*Task to complete*: The lines below are to be quoted exactly, from the first through the one that contains "Why this recording was made".

*Information given*:
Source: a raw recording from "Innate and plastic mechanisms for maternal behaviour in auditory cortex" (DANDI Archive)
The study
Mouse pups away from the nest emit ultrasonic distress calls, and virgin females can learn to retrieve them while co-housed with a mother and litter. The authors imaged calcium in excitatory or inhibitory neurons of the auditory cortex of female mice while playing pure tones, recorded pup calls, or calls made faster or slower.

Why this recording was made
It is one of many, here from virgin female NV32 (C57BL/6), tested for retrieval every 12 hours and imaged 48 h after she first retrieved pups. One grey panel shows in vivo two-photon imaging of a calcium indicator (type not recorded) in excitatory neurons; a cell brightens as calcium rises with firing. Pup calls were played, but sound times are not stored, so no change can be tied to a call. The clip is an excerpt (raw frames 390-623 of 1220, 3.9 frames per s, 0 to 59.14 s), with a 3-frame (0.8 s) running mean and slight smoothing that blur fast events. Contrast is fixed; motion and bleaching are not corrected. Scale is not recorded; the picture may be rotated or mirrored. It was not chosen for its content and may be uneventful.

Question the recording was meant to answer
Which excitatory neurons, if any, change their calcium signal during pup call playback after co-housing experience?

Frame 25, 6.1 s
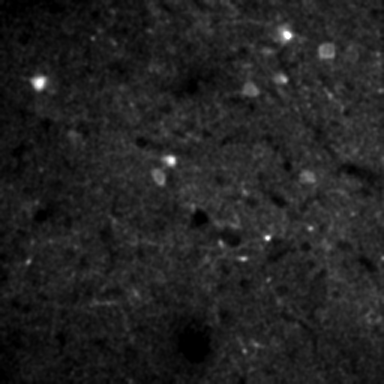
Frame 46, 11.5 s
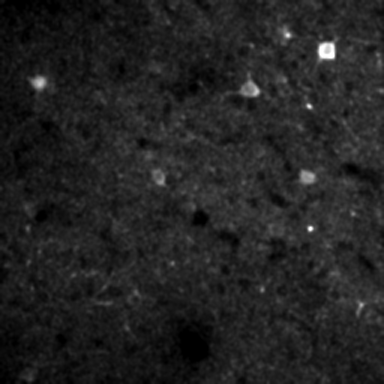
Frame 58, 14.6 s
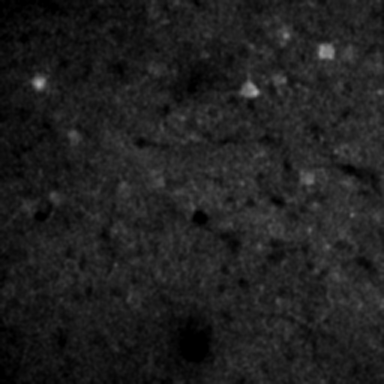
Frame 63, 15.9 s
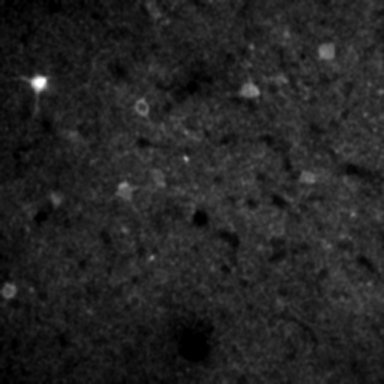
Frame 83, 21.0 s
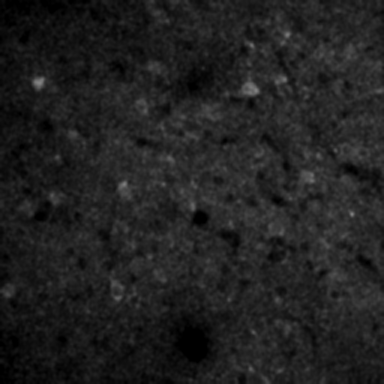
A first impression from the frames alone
The hub of the 30 s arbor also lit at about 6 s, apparently without its branches. Seen: at 29.5-30.7 s fine branches converge on a hazy patch with a bright spot at the hub. A bright spot in what looks like the same place, relative to the round gap and elongated gap, was already lit at 6.1-6.7 s, with no radial branches visible. The notes treat these as separate events. Known: a dendrite crossing the plane looks like a spot, and calcium can be confined to a trunk or spread into its branches. Inference: the hub may be an ascending trunk or branch point of an out-of-plane neuron that had one restricted event and one that invaded the branches. Rivals: a weaker first event whose branches fell below noise, two different neurites overlapping, or a non-neuronal branched cell such as an astrocyte if labelling leaked.

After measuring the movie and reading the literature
Same bright spot, different branches lit each time
One bright point among nerve fibres in mouse auditory cortex flared about equally strongly twice, with one thin branch lit both times but a second branch and a wider spray of fibres only the second time; whether these fibres belong to one cell or two overlapping cells cannot be told from this recording.

First, the tests that would decide ownership, a z-stack and the full unclipped recording, could not be run, and one test went against my favoured reading.

A bright point among nerve fibres in auditory cortex flared at about 6 s and about 30 s. It is one place: the fitted centres agree within about half a pixel. In frames where the display is not clipped the two flares are matched (2169 and 2160).

What surrounded it differed, though not as first described. The hub was not alone at 6 s. The inner part of a lower-left branch and a V-shaped neurite lit in both events in proportion to the hub (0.093 vs 0.081; 0.234 vs 0.238). A downward branch, a haze and three spots to the right lit clearly at 30 s only; scaled to the hub, the downward branch should have gained about 310 units at 6 s and gained 22, with a noise spread of 40. A weak first event is therefore unlikely. This is one clear event of each kind at one hub. A small flare at about 10 s lacked the downward branch; one at about 38 s may have had it, but that depends on the baseline.

My leading explanation, at about 50%, is that fibres of two excitatory neurons overlap here and both fired at 30 s, when much of the field was active (25 of 89 distant spots). Subtracting the first event leaves the downward branch as its own line. Against this, the second group's one strong event fell wholly within hub activity (p 0.042), few distant spots behave so (2 of 89), and few distant spots lit in both events (3 of 15 of those lit at 6 s). Nor are the groups tidy: the lower-left branch faded before the hub at 30 s but not at 6 s, and outside the big events correlations do not separate them. One neuron with a partial and then a complete event remains at about 38%. The branches were not followed in depth and no soma was assigned, so the cause is untested.

None of four other movies showed a clear repeat, but that search was crude. Running means, smoothing and contrast act on both events alike and could not erase one branch selectively; a single optical plane, however, can merge separate fibres.

The paper could not be opened, and the record is silent on neurites. The nearest paper opened found branch-specific events in layer 5 tufts rare and small, which counts against a full-size restricted event. Branch differences themselves are known. Nothing new is established.

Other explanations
1. One neuron, one event restricted to part of its arbor and one filling it: about 38%. For: nesting and geometry above. Against: the restricted event is as large as the global one, whereas in layer 5 tufts branch-specific events averaged 3% and were the smallest; no soma or z-continuity seen.
2. Weaker first event with branches below noise: disfavoured for B, expected +310, measured +22, null 40, in unclipped hub-matched frames.
3. Motion or focus bringing branches into plane: about 5%. In-plane shifts under 1 px at both events, and the inner lower-left branch and V are equally visible both times; z-drift was not measured.
4. Astrocyte or other labelled glia: about 3%. Events rise and fall in seconds on thin straight processes.
5. B as dendrites of the bright soma at (308,177): a version of the two-cell reading. Its stub rises just before B, but when that soma fires again, more weakly, at fr 183-200 B stays flat.
6. The ring soma at (276,229) beside the hub: its rim rises +177 in E2 and not in E1 (-73); could be haze.

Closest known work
Nearest: PMC6974354 (passages read; Francioni 2019). Same: sibling branches compared by event size in vivo; branch-specific events averaged 3% and were the smallest. Differs: known single layer 5 neurons, apical tuft, visual cortex.
PMC6821494 (passages read; Kerlin 2019): most dendritic transients coincide with global events, local signals compartmentalised by branching. Differs: soma and dendrites of one cell imaged together, motor cortex.
PMC8979587 (passages read; Landau 2022): back-propagating spikes give calcium in some L2/3 branches and not in sister branches. Differs: a fixed branch property in patched cells, not an event-to-event change.
PMC6664352 (passages read; review): apparent branch-specific signals may be global events that did not invade every branch.
PMC5823956 (abstract only): out-of-focus light from other cells contaminates ROIs, as in the favoured reading.
PMC9233502 (abstract only): dendrite imaging in mouse auditory cortex, another question.
PMC4476301 (Cichon and Gan, cited): not openable.
Left as new: nothing established; only an unresolved single example with a large restricted event.

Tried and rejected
Weak-first-event reading: disfavoured by matched, unclipped frames. Position mismatch: not found. 'No branches at 6 s': wrong, lower-left branch and V lit. Long lower-left path: its outer part is contaminated by a separate neurite in E1, so the inner segment was used. My earlier claim that the 38 s event repeats the 30 s pattern is narrowed: the downward branch is baseline-dependent. My earlier argument that a far line lit in both events is weakened: only 3 of 15 far spots repeated. My earlier kinetic argument is withdrawn: the downward branch peaks at fr 118-119 and is 0.31 at fr 121 (hub 0.96), but the lower-left branch and V also fall before the hub.
PROCESSING: the 3-frame mean, smoothing and fixed contrast apply equally to both events and cannot remove one branch while keeping another. They blur onsets, so order of activation is not readable. Clipping was avoided in a check. A single optical plane does merge fibres at nearby depths, and this alone could make two cells look like one hub. The clip is 234 of 1220 raw frames, so the event count is small.

*Task response*:
Source: a raw recording from "Innate and plastic mechanisms for maternal behaviour in auditory cortex" (DANDI Archive)
The study
Mouse pups away from the nest emit ultrasonic distress calls, and virgin females can learn to retrieve them while co-housed with a mother and litter. The authors imaged calcium in excitatory or inhibitory neurons of the auditory cortex of female mice while playing pure tones, recorded pup calls, or calls made faster or slower.

Why this recording was made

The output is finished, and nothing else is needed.